* [Problem details]: Beginning at the line that contains "Why this movie was taken", reproduce the entries below exactly, ending with the line that contains "Frame 67, 38.0 h". Omit each picture.

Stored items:
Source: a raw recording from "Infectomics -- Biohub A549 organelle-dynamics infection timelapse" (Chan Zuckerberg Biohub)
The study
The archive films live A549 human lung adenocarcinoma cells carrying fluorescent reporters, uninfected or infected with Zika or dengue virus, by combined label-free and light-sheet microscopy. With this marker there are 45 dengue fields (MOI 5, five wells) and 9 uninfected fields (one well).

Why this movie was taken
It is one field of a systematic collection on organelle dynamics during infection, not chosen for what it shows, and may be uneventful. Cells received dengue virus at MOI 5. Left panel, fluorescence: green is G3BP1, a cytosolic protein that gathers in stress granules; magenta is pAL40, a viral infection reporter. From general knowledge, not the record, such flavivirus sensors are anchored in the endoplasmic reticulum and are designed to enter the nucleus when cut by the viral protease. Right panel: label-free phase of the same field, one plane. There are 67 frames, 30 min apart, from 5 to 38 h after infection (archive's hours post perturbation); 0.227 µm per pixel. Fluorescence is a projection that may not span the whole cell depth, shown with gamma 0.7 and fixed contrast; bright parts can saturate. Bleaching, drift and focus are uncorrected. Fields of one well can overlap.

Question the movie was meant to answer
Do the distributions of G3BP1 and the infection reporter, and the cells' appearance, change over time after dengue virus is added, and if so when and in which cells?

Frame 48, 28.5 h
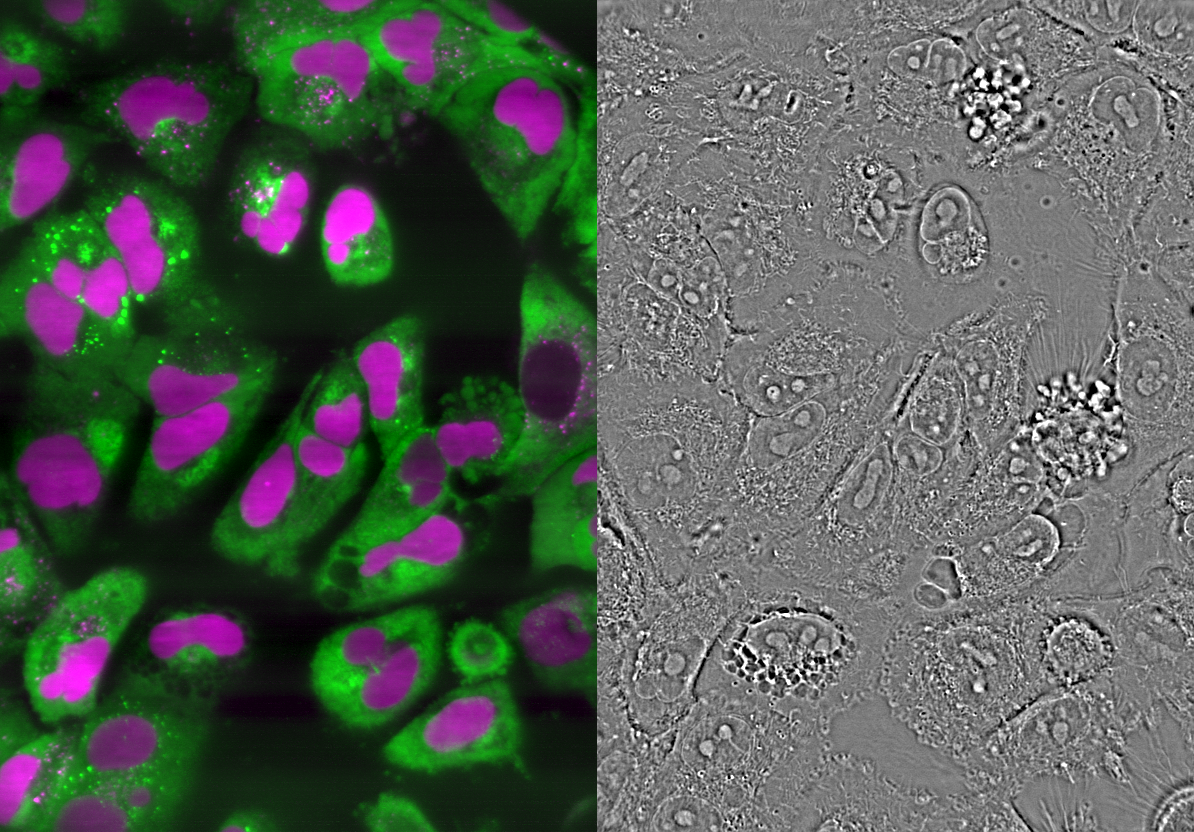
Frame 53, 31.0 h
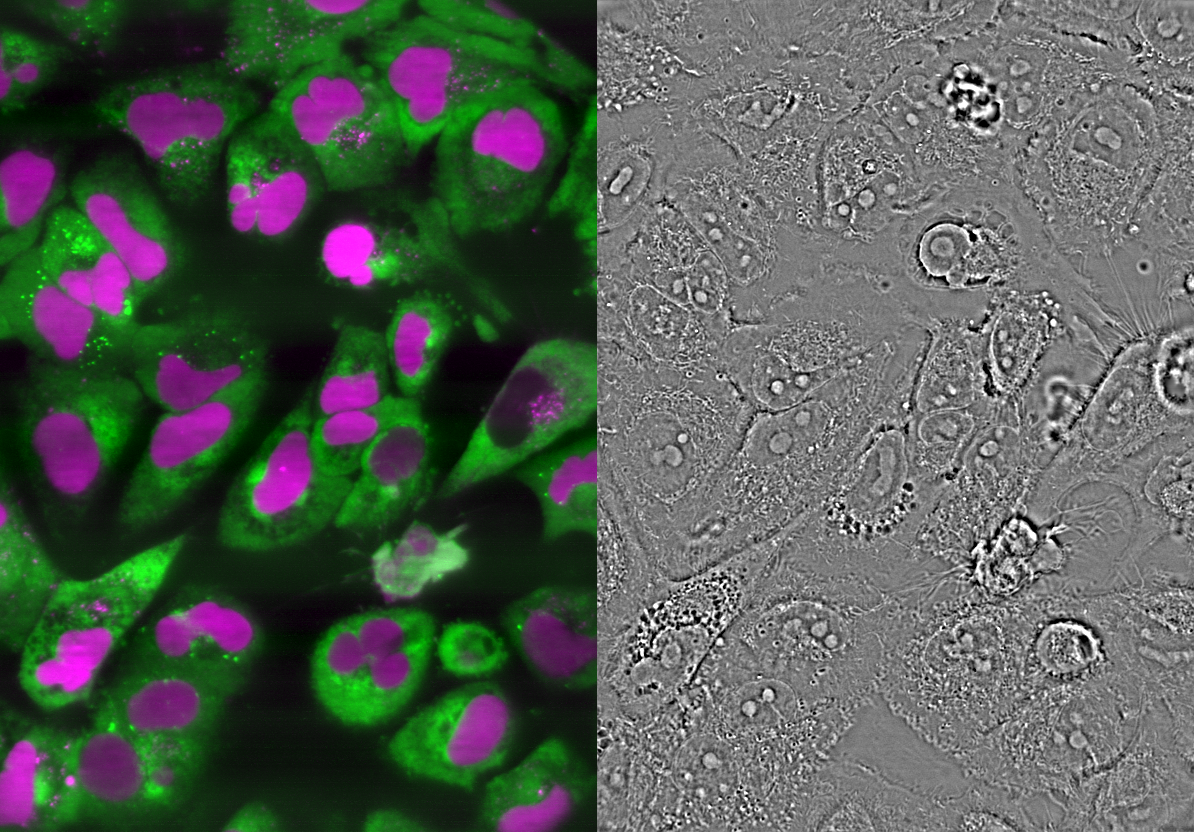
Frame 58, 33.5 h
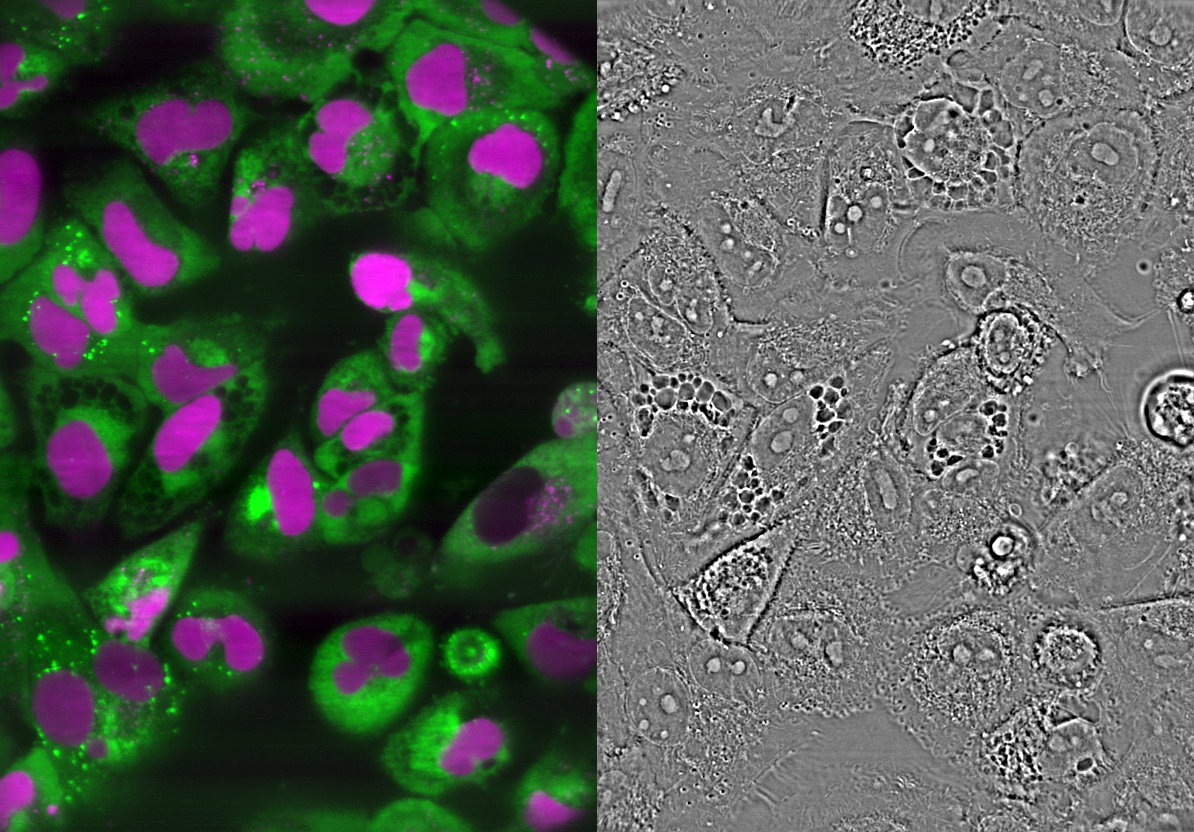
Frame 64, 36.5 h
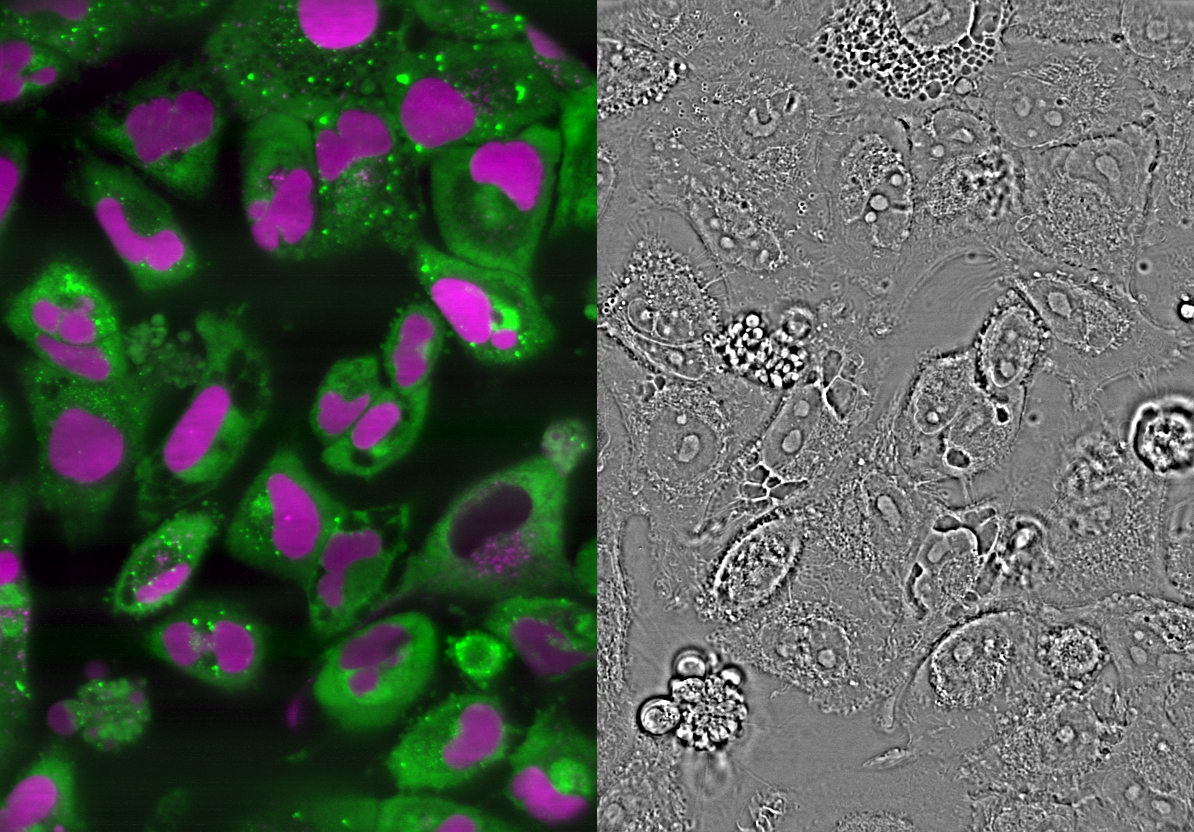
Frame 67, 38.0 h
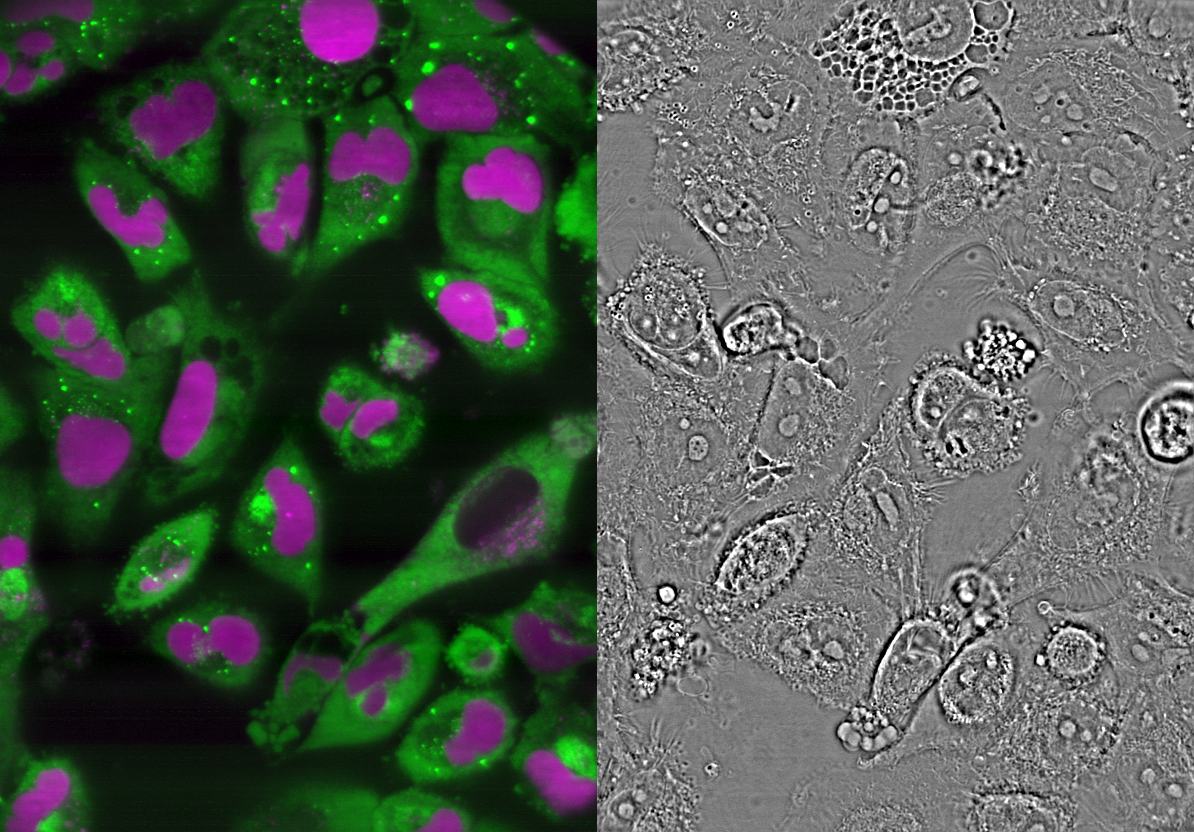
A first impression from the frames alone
Unequal division leaves a small round body without a pAL40-filled nucleus that keeps G3BP1 for over 10 h. The G3BP1-rich mitotic ball divides unequally by 27.5 h. One product spreads with a pAL40-filled nucleus; the other stays a small ball with a bright G3BP1 rim and dark centre to 38.0 h, and neither spreads nor visibly lyses. It may be an anucleate cytoplast, a cell with a large central vacuole, or a nucleated cell whose nucleus cannot retain the sensor. Its long retention of G3BP1 while neighbours bleb and lose reporter is striking. A cytoplast would test whether infection injury needs a nucleus.

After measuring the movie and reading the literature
Small sister of unequal division probably has a nucleus
A dengue-exposed cell divides unequally and its small round daughter survives to the end of filming, over 10 hours; it is not empty of infection reporter, because a small off-centre spot, probably its nucleus, is measurable in 13 of 21 frames.

The tests that would settle this, a DNA or lamin signal and the z-stack, are not available in these movies. What follows concerns one division.

The division stands. A cell with a large reporter-filled nucleus reaches metaphase at 26.0 h, and at 27.5 h there are two touching, blebbing products of clearly different size. Cleavage falls between frames, so sisterhood is a strong inference. The larger product spreads and its nucleus fills with reporter. The smaller stays a ball about 12-13 µm across in 21 of 21 later frames, to 38.0 h, keeping about three quarters of its early G3BP1 signal. Nothing as round and persistent was detected in 3 other dengue and 2 uninfected fields.

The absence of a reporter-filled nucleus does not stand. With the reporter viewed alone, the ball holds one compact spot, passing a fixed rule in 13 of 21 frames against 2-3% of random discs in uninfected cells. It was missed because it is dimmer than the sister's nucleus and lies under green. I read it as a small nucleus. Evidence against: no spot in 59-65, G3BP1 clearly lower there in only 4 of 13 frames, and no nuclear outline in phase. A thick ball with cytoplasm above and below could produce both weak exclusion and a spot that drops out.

* [Exercise solution]:
Why this movie was taken
It is one field of a systematic collection on organelle dynamics during infection, not chosen for what it shows, and may be uneventful. Cells received dengue virus at MOI 5. Left panel, fluorescence: green is G3BP1, a cytosolic protein that gathers in stress granules; magenta is pAL40, a viral infection reporter. From general knowledge, not the record, such flavivirus sensors are anchored in the endoplasmic reticulum and are designed to enter the nucleus when cut by the viral protease. Right panel: label-free phase of the same field, one plane. There are 67 frames, 30 min apart, from 5 to 38 h after infection (archive's hours post perturbation); 0.227 µm per pixel. Fluorescence is a projection that may not span the whole cell depth, shown with gamma 0.7 and fixed contrast; bright parts can saturate. Bleaching, drift and focus are uncorrected. Fields of one well can overlap.

Question the movie was meant to answer
Do the distributions of G3BP1 and the infection reporter, and the cells' appearance, change over time after dengue virus is added, and if so when and in which cells?

Frame 48, 28.5 h
Frame 53, 31.0 h
Frame 58, 33.5 h
Frame 64, 36.5 h
Frame 67, 38.0 h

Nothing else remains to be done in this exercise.